(Saved data entries)
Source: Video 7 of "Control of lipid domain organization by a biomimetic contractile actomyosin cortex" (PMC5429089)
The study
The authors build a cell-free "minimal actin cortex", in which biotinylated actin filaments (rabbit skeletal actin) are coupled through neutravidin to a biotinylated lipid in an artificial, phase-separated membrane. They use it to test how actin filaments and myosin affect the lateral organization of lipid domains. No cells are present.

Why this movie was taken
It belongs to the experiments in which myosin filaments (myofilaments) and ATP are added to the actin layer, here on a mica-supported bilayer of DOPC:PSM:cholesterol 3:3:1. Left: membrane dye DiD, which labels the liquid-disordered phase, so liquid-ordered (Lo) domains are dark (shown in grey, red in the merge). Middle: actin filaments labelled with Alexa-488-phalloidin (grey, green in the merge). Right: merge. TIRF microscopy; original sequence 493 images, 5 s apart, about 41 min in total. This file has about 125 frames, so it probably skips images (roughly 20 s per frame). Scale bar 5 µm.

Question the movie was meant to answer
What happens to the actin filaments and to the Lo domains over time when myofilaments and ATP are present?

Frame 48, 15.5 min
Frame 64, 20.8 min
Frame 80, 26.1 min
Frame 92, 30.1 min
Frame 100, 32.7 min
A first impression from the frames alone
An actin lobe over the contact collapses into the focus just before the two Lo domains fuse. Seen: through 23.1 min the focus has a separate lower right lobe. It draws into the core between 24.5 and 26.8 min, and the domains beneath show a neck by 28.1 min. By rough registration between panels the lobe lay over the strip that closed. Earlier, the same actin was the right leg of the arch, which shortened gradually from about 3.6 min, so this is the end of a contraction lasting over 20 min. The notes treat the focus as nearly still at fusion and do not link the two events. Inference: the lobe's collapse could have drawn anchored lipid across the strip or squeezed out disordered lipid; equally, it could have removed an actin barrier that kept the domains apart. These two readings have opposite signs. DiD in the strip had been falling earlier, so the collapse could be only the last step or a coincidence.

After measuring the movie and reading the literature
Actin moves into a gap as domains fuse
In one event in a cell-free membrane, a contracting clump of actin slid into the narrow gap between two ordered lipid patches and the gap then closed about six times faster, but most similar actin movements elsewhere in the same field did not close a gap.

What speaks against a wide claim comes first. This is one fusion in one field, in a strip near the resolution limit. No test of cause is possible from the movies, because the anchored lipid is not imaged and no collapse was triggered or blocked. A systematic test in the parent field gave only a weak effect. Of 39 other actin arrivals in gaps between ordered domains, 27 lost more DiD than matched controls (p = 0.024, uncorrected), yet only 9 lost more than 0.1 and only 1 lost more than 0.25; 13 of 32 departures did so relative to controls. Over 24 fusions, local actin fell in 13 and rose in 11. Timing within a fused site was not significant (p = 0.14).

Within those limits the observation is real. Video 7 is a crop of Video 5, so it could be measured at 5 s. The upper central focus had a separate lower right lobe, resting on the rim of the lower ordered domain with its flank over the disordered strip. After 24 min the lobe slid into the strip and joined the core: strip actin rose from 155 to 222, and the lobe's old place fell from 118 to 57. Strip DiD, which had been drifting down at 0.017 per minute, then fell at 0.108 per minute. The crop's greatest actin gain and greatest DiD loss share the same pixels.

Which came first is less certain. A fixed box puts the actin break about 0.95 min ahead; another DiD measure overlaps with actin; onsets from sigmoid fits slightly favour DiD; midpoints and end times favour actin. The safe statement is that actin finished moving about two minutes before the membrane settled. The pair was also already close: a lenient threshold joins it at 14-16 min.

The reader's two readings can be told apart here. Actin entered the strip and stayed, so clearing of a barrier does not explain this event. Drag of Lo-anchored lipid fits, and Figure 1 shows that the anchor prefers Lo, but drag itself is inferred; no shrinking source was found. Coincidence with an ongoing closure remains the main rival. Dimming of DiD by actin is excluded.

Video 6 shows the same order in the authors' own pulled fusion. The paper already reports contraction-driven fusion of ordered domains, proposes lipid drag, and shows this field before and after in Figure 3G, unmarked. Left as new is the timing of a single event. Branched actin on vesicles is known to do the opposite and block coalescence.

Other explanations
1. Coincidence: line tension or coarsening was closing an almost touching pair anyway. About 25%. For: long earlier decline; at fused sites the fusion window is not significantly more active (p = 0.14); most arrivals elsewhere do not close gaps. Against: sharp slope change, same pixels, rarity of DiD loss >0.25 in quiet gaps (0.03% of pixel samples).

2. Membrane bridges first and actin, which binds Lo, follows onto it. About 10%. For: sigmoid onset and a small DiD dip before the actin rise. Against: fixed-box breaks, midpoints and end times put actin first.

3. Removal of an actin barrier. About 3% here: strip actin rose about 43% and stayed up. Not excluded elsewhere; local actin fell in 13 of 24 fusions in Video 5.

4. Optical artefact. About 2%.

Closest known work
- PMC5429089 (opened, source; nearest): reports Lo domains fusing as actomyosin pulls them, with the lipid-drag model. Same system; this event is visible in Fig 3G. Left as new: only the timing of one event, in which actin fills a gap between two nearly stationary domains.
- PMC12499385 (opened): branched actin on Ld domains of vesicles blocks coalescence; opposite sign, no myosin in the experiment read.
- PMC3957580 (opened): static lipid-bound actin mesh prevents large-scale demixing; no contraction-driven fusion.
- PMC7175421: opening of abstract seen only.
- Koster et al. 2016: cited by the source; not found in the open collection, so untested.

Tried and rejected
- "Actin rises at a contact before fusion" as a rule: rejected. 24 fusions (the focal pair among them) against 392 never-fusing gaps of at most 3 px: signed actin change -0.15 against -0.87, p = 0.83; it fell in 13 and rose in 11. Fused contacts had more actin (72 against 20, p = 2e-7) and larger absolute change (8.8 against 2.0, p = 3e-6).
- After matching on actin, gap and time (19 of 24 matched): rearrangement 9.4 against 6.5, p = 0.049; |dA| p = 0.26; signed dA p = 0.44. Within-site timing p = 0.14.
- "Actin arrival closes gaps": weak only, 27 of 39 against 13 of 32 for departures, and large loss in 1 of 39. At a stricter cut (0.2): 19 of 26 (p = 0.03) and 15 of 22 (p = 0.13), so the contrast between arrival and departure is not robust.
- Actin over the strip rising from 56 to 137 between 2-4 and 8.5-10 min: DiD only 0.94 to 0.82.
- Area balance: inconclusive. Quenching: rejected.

* * *

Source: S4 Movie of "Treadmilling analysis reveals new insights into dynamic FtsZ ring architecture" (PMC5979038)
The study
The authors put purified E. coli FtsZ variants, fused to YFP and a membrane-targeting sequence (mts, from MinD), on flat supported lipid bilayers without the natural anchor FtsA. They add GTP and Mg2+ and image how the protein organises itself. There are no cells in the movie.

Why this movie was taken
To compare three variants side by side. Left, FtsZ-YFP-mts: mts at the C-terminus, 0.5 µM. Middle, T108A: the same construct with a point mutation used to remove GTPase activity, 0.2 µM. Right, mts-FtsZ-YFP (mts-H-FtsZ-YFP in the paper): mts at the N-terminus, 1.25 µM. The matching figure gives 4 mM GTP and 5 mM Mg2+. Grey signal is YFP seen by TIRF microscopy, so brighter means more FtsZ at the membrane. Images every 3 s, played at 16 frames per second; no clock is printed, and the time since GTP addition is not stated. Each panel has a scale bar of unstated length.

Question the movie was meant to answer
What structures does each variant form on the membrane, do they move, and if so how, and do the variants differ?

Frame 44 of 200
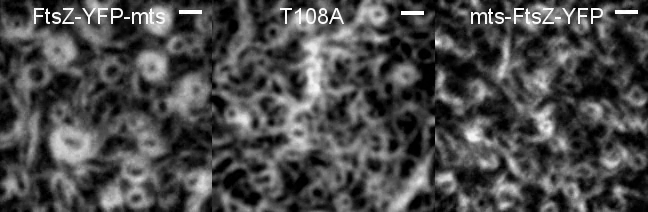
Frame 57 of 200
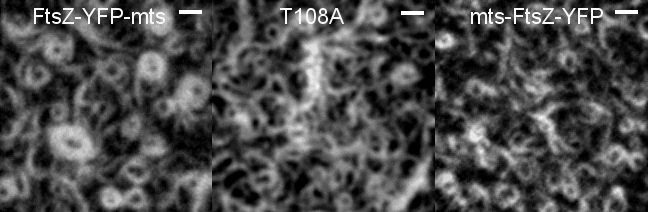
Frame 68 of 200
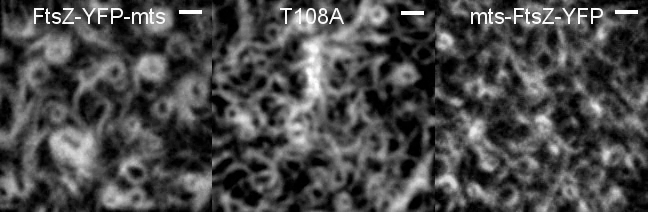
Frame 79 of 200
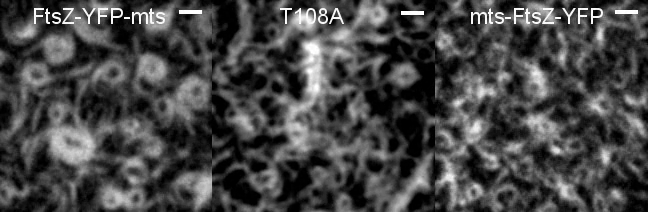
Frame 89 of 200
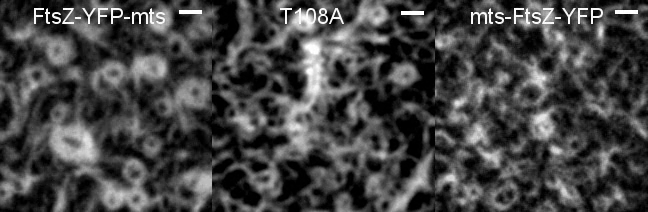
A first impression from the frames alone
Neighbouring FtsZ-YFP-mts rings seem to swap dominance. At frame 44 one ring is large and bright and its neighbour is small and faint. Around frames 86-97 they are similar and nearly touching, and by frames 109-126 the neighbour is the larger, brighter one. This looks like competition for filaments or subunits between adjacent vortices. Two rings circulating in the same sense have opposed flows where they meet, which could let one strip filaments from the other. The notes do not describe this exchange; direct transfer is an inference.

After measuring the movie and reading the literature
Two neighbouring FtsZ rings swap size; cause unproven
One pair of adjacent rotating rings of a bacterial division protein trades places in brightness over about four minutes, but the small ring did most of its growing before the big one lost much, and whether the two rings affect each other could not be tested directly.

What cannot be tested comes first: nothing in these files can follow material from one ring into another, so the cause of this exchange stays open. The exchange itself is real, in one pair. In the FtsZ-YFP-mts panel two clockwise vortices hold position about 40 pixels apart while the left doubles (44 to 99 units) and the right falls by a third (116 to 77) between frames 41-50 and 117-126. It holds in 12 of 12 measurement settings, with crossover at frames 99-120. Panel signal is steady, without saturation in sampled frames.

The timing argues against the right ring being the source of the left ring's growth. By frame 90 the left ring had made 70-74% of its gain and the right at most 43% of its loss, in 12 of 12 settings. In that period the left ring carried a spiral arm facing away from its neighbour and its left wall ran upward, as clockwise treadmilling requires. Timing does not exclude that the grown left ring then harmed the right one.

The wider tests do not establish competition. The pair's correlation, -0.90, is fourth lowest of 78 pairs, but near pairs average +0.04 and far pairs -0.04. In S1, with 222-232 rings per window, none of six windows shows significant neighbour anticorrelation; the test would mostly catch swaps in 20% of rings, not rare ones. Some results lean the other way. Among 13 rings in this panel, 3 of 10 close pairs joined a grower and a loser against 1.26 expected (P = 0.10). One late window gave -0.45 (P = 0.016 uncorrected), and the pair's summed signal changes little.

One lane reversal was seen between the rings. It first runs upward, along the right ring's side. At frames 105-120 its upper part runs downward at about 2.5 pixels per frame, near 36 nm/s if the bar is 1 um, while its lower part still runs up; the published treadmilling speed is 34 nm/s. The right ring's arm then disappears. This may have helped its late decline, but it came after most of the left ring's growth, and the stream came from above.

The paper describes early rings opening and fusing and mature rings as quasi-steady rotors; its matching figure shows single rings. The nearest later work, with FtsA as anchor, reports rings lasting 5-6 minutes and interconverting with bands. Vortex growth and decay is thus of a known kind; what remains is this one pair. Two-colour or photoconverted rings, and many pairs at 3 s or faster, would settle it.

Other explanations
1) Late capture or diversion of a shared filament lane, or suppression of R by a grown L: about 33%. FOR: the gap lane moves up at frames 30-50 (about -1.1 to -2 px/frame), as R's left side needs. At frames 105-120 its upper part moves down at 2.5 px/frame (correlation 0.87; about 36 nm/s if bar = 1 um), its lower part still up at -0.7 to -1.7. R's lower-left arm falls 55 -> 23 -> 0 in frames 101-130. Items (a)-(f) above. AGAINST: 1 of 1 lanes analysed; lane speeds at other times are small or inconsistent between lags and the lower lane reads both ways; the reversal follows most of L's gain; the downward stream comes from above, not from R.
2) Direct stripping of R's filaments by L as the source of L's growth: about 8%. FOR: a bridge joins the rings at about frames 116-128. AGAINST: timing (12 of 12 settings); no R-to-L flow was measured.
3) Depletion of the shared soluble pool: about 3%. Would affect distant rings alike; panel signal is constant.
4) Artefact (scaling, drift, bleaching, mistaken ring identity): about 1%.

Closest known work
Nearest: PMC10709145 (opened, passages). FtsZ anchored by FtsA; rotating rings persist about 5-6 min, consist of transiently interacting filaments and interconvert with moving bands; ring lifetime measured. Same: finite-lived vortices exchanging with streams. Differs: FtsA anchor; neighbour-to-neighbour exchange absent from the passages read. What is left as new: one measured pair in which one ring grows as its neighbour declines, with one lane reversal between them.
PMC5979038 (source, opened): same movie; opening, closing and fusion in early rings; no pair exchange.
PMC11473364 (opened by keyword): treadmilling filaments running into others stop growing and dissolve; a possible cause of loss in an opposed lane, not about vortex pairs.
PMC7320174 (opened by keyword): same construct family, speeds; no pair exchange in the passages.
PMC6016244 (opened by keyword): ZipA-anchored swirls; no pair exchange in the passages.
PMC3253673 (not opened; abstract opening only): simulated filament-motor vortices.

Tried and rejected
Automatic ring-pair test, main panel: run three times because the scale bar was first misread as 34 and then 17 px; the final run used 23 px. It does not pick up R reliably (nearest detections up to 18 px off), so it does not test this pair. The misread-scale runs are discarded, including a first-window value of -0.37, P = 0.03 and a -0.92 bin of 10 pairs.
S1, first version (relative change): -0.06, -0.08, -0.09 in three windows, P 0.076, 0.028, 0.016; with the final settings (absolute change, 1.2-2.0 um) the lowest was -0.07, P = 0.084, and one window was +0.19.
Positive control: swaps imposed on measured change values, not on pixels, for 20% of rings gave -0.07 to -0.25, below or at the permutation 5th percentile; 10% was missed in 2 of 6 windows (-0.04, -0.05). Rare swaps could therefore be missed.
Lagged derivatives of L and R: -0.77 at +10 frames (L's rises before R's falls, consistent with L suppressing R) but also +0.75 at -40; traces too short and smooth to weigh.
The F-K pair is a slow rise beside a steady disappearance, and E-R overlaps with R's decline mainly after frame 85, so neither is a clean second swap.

* * *

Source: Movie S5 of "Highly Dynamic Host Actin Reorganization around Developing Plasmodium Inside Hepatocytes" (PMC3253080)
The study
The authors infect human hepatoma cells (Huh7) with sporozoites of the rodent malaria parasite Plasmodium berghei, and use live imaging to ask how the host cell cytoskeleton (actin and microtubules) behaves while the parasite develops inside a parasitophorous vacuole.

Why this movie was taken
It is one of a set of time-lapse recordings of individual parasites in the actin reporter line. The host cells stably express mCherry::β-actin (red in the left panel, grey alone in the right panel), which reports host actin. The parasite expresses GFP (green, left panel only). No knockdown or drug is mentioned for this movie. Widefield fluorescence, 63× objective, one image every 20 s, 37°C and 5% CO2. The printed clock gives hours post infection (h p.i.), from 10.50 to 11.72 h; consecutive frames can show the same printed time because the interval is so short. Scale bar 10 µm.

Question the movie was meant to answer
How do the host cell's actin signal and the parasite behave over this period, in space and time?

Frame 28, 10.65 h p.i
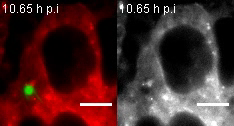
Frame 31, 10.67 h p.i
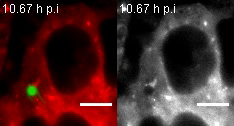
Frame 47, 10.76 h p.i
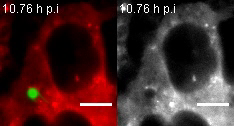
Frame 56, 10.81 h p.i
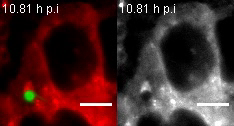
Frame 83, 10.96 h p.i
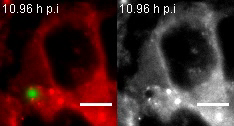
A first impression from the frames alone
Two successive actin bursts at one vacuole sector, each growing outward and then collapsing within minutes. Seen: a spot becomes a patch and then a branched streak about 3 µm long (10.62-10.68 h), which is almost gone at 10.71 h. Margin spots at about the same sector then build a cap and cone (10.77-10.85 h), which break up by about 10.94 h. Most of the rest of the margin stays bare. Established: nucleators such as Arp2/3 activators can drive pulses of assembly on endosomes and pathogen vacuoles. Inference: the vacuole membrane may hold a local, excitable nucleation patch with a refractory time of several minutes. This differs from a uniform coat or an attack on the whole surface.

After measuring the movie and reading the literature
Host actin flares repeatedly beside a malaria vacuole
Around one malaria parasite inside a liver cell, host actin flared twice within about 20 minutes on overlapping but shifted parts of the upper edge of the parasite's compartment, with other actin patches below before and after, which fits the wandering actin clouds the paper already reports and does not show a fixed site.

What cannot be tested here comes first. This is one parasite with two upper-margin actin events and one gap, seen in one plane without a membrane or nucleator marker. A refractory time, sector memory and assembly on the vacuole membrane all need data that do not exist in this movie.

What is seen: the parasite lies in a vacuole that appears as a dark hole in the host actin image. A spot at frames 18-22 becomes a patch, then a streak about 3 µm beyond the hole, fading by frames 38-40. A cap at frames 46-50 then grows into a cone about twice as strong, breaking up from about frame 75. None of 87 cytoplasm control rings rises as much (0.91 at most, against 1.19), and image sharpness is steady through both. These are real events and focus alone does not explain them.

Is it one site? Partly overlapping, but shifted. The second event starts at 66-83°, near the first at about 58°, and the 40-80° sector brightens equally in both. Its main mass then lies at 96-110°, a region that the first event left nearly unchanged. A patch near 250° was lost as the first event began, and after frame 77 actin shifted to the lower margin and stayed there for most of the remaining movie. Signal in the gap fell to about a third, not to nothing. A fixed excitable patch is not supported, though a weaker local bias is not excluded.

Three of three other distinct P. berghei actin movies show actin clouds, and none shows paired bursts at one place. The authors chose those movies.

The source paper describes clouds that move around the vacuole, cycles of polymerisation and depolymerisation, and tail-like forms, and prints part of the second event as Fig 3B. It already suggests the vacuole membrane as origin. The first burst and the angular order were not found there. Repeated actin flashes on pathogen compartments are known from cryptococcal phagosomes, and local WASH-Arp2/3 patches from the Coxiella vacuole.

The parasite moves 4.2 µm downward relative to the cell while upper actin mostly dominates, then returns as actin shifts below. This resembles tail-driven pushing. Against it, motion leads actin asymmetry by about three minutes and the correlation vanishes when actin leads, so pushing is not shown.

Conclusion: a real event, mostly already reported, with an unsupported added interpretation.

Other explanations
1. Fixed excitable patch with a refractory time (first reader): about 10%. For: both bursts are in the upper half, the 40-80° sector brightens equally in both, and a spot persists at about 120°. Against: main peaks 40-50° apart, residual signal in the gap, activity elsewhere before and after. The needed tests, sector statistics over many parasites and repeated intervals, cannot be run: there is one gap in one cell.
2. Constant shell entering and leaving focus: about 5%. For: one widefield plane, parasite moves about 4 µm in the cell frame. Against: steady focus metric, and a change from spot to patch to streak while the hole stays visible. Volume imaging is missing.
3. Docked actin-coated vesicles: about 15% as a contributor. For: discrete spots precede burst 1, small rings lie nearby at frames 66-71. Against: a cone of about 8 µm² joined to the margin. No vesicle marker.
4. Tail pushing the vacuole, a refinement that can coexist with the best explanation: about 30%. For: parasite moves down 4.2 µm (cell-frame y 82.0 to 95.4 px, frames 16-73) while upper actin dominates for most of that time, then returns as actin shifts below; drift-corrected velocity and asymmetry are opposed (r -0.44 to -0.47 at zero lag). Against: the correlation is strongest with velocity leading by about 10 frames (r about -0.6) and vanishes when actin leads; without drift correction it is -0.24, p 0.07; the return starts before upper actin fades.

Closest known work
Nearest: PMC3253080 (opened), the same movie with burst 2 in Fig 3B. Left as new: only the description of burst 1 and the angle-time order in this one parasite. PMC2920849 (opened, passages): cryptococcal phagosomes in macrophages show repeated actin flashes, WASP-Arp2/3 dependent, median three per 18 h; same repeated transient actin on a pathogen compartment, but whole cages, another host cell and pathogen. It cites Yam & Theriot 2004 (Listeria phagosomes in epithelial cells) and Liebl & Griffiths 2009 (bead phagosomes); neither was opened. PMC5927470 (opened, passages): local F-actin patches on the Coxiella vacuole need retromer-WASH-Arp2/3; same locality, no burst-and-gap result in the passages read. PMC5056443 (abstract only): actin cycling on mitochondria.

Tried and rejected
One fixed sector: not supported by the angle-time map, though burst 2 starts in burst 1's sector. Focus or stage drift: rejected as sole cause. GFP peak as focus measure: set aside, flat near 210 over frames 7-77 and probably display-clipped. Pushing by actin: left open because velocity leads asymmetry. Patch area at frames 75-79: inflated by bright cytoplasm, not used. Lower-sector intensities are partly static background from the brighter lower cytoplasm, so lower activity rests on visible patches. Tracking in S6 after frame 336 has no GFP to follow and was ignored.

WORK ITEM »
Copy word for word the lines of the records above from the one with "How do the host" up to and including the one with "Frame 83, 10.96 h p.i". Skip the pictures.

OUTPUT FOR THIS TASK »
How do the host cell's actin signal and the parasite behave over this period, in space and time?

Frame 28, 10.65 h p.i
Frame 31, 10.67 h p.i
Frame 47, 10.76 h p.i
Frame 56, 10.81 h p.i
Frame 83, 10.96 h p.i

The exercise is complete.